“Waiting (Wind of Change),” a poem by Janet Grace Riehl
In just a few days I’m making a huge move in my life and where I live. I’ll be moving from Lake County in Northern California to St. Louis, Missouri where I’ll just be an hour away from my father. Pop, 91, lives just across the river in SW Illinois, about 6 miles upriver from Alton, on the bluffs above the Mississippi River. I’ll be able to visit him every week, and still have a space of my own. My room is still there in his house for when I come to visit him.
I wrote this poem, “Waiting (Wind of Change)” last spring…knowing something was coming, something good, but I didn’t know what. Here it is now, right upon me, and the poem becomes teacher, friend, and voice of how I feel: openness and possibility…yet, vulnerable. I must remember that I am supported by Spirit. –JGR
WAITING (WIND OF CHANGE)
The wind comes up and blows the house down,
blows the house down, blows the house down.
But, when I look around, I cannot see the house.
I cannot see the timbers that supported the house.
I cannot see the joists that bound the timbers.
I can only see the doors.
The doors open onto the space where the house was.

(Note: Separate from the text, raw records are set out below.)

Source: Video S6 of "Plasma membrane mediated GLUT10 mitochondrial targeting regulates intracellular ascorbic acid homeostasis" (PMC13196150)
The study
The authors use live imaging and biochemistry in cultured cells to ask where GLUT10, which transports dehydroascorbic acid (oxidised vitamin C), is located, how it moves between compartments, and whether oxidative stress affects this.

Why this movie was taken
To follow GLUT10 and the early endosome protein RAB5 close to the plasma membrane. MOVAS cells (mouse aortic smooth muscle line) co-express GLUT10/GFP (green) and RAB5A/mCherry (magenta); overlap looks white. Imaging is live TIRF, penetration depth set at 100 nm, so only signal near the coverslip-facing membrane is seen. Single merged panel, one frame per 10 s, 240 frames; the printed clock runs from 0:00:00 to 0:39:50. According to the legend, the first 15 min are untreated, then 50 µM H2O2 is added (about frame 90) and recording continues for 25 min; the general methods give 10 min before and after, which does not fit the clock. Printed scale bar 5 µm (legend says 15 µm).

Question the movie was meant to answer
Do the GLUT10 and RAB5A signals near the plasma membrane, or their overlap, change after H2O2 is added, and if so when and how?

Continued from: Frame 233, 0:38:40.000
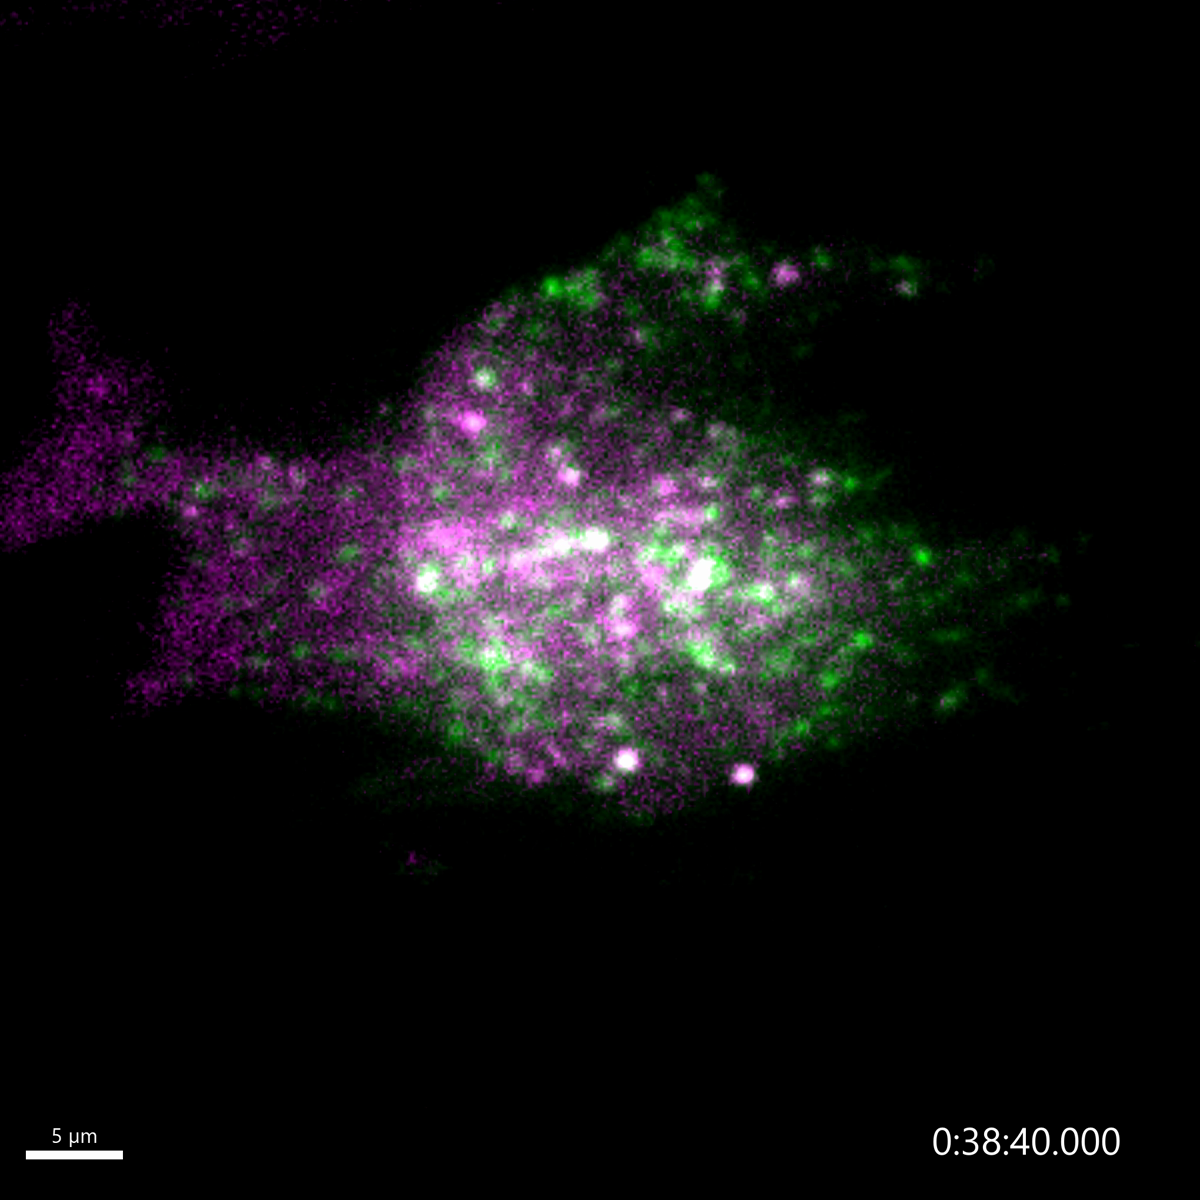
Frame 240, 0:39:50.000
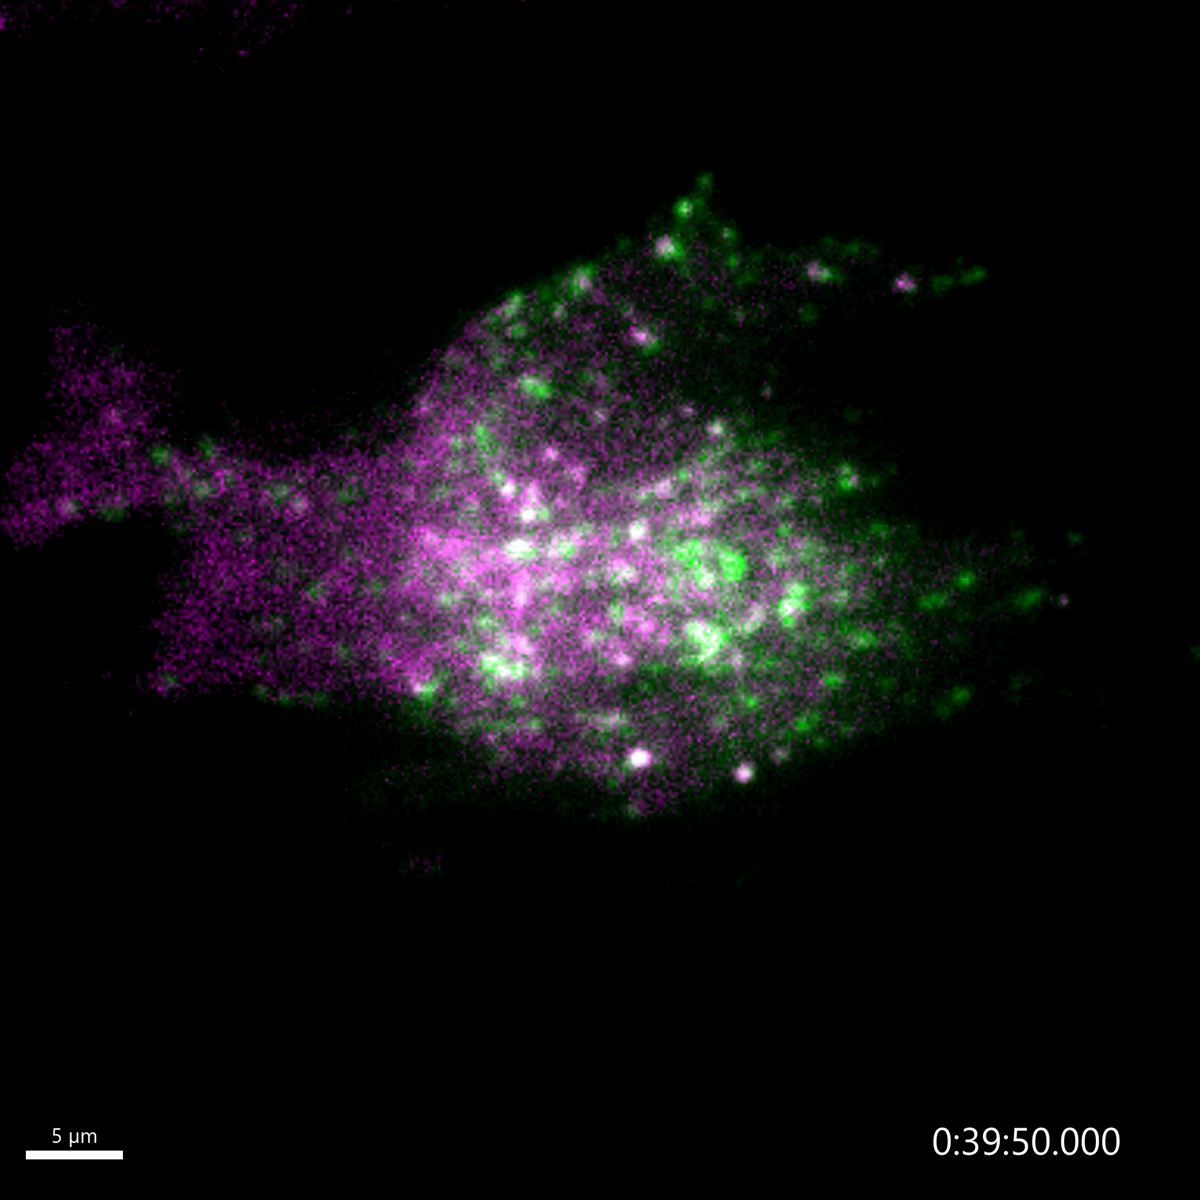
The GLUT10-rich patch toward the tapering end loses its bright mixed core within about 10-20 seconds, while GLUT10 remains in place to the end. A doubly labelled body lies just outside the patch by 39:00 and may be the departed core. So brief a partnership favours reversible docking or passing contact over lasting conversion to an early endosome, though RAB5A release or movement out of the TIRF layer would look similar.

Elsewhere under the centre, the row of mixed bodies breaks into spots, while the lower-flank cluster compacts near 39:20 and then loosens. The lower-margin endosomes stay doubly labelled, so some associations last longer.

The cell thus ends, about 25 minutes after the legend's peroxide time, with central GLUT10 and RAB5A back near the levels seen just before it. The amount of both proteins near the membrane rose and fell; the proportion of their spots that coincide stayed within or slightly below its baseline range. Peroxide may have driven that transient rise, but this single cell cannot exclude drift, focus or contact changes, and it gives no sign of a sustained gain in sharing.

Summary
This smooth muscle cell carries GLUT10, a dehydroascorbic acid transporter, in mobile membrane carriers, some of which share or adjoin early endosomes marked by RAB5A. RAB5 promotes tethering and fusion of early endosomes in other work, so overlap could mean GLUT10 entering them, docking beside them or crowding. Before peroxide the cell was already restless: both central signals rose by about a quarter in the first 2.5 minutes, a compact mixed cluster formed by about 5:50, was strongest around 8:00-9:00 and had spread into discrete carriers by 13:20, and the lower corner withdrew. From about 15:00 diffuse RAB5A stepped up across the cell, and GLUT10 followed over some four minutes. By 18:50 central GLUT10 stood about 50% and RAB5A about 35% above the levels just before. Dense clusters lasted until about 27:40, then loosened, and by 39:50 both signals were back near their pre-peroxide levels. Meanwhile the cell spread a RAB5A-hazy sheet, drew back its thicker process, and gained GLUT10 carriers near the membrane in the upper process.

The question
The movie separates two answers. Both signals near the membrane do change: RAB5A rises within about half a minute of the legend's peroxide time, GLUT10 more slowly, both stay high for over ten minutes and then decline (13:20, 22:40, 39:50). This timing fits addition near 15 minutes; nothing similar happens at 10. Their relative overlap, however, does not clearly rise. RAB5A spots lie beside 27-34% of central GLUT10 spots before and 22-33% after, against about 10% by chance; fine-scale correlation under the centre stays within or near its baseline range, and in the rest of the cell it falls. Brightening the pre-peroxide images by the measured gains makes nearly the same white area, so the whitening mostly reflects more signal. Blurring limits this comparison, because fewer spots are resolved. Peroxide is a plausible cause of the rise, but the neighbours' RAB5A increased at the same time and stayed up, and spots broadened everywhere. A shared response, focus, evanescent depth and membrane contact cannot be told apart in one cell without a mock addition.

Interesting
1. GLUT10 and RAB5A often part quickly. The shoulder body condensed by 22:00 and had broken up by 24:00; the mixed core near the tapering end lasted about two minutes. This suggests reversible docking, with moderate confidence. Faster dual-colour TIRF with single-carrier tracking, plus correlative electron microscopy, could separate docking from fusion.

2. One encounter looks more lasting. On the lower margin a GLUT10 carrier stays beside a RAB5A endosome for minutes (26:30, 30:10), touches it by about 35:10, and by 37:20 only one compact doubly labelled body remains, lasting to the end. Docking followed by fusion is the simplest reading, with moderate confidence; close packing is the alternative. Labelled transferrin, surface-tagged GLUT10 uptake and super-resolution imaging could test it.

3. The cell's polarity sharpened: diffuse RAB5A filled the spreading process side while GLUT10 thinned there, whereas the tapering end was GLUT10-rich and RAB5A-poor from the start (13:20, 22:40, 39:50). RAB5 has been linked to Rac-driven motility, but a comparison of isoforms assigned Rac1 activation to RAB5C rather than RAB5A (PMC3938722), so the haze may simply be cytosol in thin, closely attached regions. A membrane marker, a free mCherry control and a GDP-locked RAB5A mutant would test it.

I open the front door, heavy with carving of curled vines.
I open and walk through that door.
The wind blows through with me,
dusting away my footprints so tidily, like a French maid.

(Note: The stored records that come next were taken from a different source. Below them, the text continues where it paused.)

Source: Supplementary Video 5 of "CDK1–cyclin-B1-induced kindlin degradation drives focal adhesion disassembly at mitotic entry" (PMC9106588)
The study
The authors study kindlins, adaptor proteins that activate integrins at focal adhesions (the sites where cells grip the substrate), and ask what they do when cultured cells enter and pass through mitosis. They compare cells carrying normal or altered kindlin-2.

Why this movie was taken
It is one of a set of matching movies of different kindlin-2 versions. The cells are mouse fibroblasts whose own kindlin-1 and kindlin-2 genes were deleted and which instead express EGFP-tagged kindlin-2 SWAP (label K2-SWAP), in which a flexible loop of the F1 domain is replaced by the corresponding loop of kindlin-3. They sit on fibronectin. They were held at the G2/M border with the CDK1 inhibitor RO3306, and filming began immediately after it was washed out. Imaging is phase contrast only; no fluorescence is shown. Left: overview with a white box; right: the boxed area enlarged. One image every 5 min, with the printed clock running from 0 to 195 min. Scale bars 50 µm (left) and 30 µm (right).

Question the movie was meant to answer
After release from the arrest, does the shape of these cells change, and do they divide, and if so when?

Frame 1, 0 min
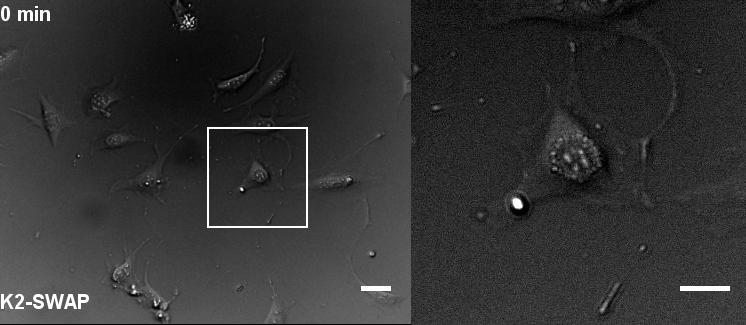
These mouse fibroblasts grip fibronectin through integrins, whose heads bind the matrix while talin and kindlin bind their tails inside the cell, activating them and linking them to actin. With their own kindlin-1 and -2 deleted, the cells depend on kindlin-2 SWAP, so their spread shapes suggest that this version still supports adhesion. At mitotic entry, cyclin B-CDK1 normally condenses the chromosomes and breaks down the nuclear envelope, while adhesions shrink and cortical actomyosin tension and osmotic pressure round the cell up; division and respreading follow. In other work, the adhesion loss depends on CDK1 phosphorylating kindlin, which is then ubiquitinated and degraded [PMC9406542]. RO3306 blocks CDK1, and its washout lets the held cells enter mitosis roughly together. The test is whether exchanging the kindlin-2 F1 loop alters the rounding or the division.

At time zero most cells are still in their arrested, interphase-like state: flat, angular or spindle-shaped, with long thin processes. One cell in the lower group is more compact, with a ruffled fringe, and a refractile clump hides part of another near the upper border. The enlarged cell is roughly triangular, with a faint, thin lamella tapering away from a thicker nuclear region. Granules, probably vesicles or other organelles, ring that nucleus, and several bright bodies inside it are probably nucleoli. Nucleoli disperse in prophase, so CDK1 has probably not yet driven mitotic entry here. The bright refractile body beside it is far too small to be a rounded mitotic cell.

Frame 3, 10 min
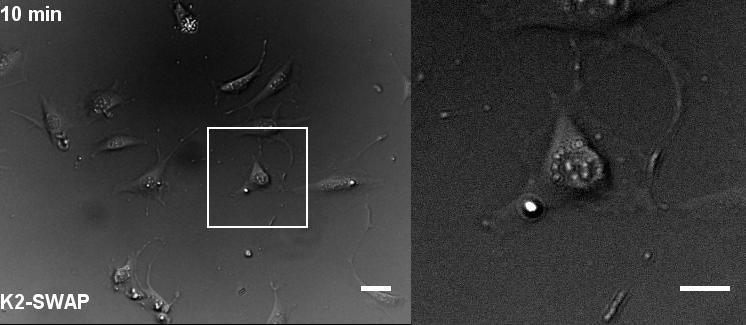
The enlarged cell is still in late G2 or, at most, at the very start of prophase: ten minutes after washout it has neither rounded nor let go of fibronectin. Its body stays triangular, with the tapering lamella still extended, so its integrin adhesions are probably still carrying load. The bright intranuclear bodies, probably nucleoli, also persist, which argues against advanced chromosome condensation or nuclear envelope breakdown.

The visible change is around the nucleus, where the even ring of fine granules gives way by 5 min to fewer, coarser vesicles, some now at the base of the lamella. Motors moving organelles along microtubules could do this within minutes, though a small focus shift could contribute, so it is not evidence of mitotic entry.

Most neighbours also remain spread. In RPE-1 cells, mitotic cells are all still in prophase 20 min after RO3306 washout [PMC12112338], so ten minutes alone would not be alarming. In the matching wild-type kindlin-2 movie, however, the enlarged cell is a sphere by 5 min and about a dozen cells are round by 10-15 min, so K2-SWAP cells already look slower.

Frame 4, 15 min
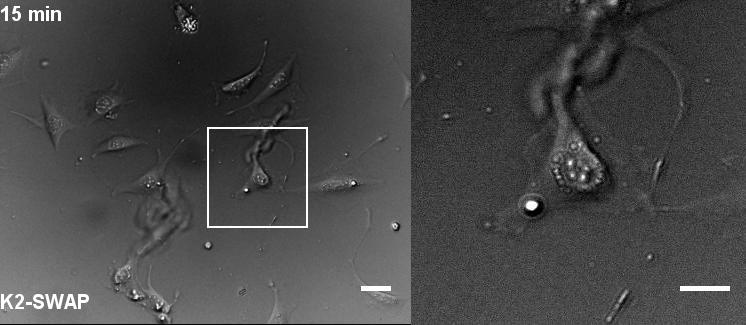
The enlarged cell still holds its fibronectin contacts and has not visibly entered mitosis. The bright intranuclear bodies, probably nucleoli, remain distinct, and vesicles still ring the nucleus, so nuclear envelope breakdown is unlikely. Its outline does change: the triangle becomes more of a teardrop, with a narrower neck where the lamella tapered. Actomyosin may be drawing in the thin lamella as some adhesions weaken, an early step toward rounding, but one interval cannot separate that from ordinary interphase retraction.

The long, blurred strands that now meet the neck are probably not a new protrusion. They span tens of micrometres after only 5 min, whereas fibroblast edges usually advance about a micrometre per minute, and similar strands appear at once beside other cells. They are more likely out-of-focus material, perhaps remains of dead cells, drifting above the layer, and may exaggerate the neck's contrast. Most neighbours stay spread, so no synchronous rounding has begun.

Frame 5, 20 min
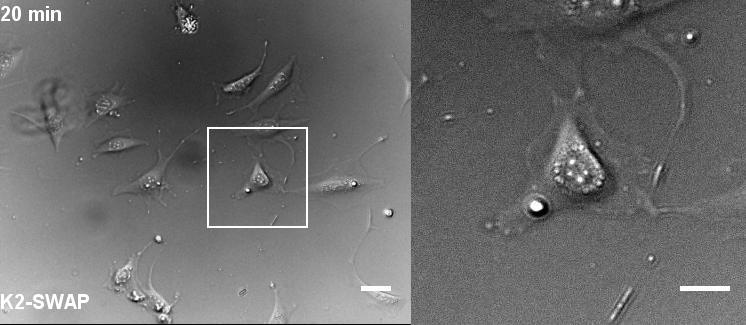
The enlarged cell is still spread on fibronectin and shows no clear mitotic entry 20 min after CDK1 was released. With the drifting strands gone from above it, its body is again a broad-based triangle tapering to a point, with fine processes beyond the tip. The teardrop neck I read at 15 min as possible actomyosin retraction was therefore probably exaggerated by that overlying material. Similar blurred strands now lie over a different cell, which supports the view that they float free and are not protrusions.

The tapered corners suggest that integrin adhesions still resist the cell's contractility; if those anchors were released, cortical tension would tend to round it up. Several bright bodies, probably nucleoli, remain visible in the nuclear region, arguing against late prophase, though phase contrast cannot show early chromatin condensation. The neighbouring spindle-shaped cells also keep their long processes, so K2-SWAP cells as a group have not yet begun rounding.

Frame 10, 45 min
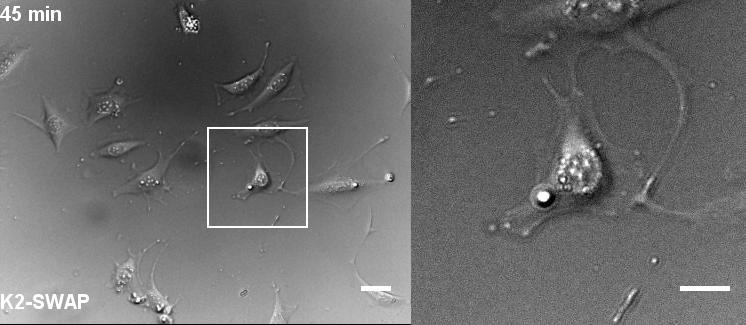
The enlarged cell now seems to be drawing in its thin lamella while its anchor points hold, but it has not rounded 45 min after washout. The body keeps its tapered tip and forked fine processes, while the part around the nucleus becomes more rounded. The thin margins stand out as inward-curving edges, most clearly between 40 and 45 min, when the basal process sharpens. Inward-curved edges are what contractile cortex produces between remaining integrin adhesions, so these contacts probably still bear load. This could be an early step toward rounding, but ordinary interphase retraction would look the same. The refractile body beside the cell also moves several micrometres toward the nucleus; it may be loosely attached, so it does not by itself report lamella retraction.

The bright bodies over the nucleus, probably nucleoli, persist among coarser surrounding vesicles, so nuclear envelope breakdown remains unlikely. Neighbours keep their spindle or star shapes, and none divides: K2-SWAP cells show no synchronous mitotic entry yet. In the matching wild-type movie the enlarged cell has already cleaved, at 30 min, and others are dividing. The delay therefore goes with the exchanged loop, although few cells are in view here and how many were held in G2 is unknown.

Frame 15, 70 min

I walk to the library door and open its light maple panels.
Stride to the place where the shelves were and take out a phantom book to read.
It’s title imprinted in disappearing ink.
The winding air moves through the house to the stairway up to my old room.
I open its white door with black enamel handle
and sit down in a wispy rocker of breeze.
Waiting.
Yes, the doors! It’s the doors to focus on during the times of change nd moving. Everthing else may fall away, but if you can walk through the doors, then you’ll be fine, Janet. Good luck in all that you are doing and your new home that you are going to.
Janet,
A warm wish of welcome to you in your new home. A big change! Isn’t it interesting how our creative side seems to know things before ‘we’ do? The house was gone, but doors were still there. I love how you described the doors…and that they always opened for you, too.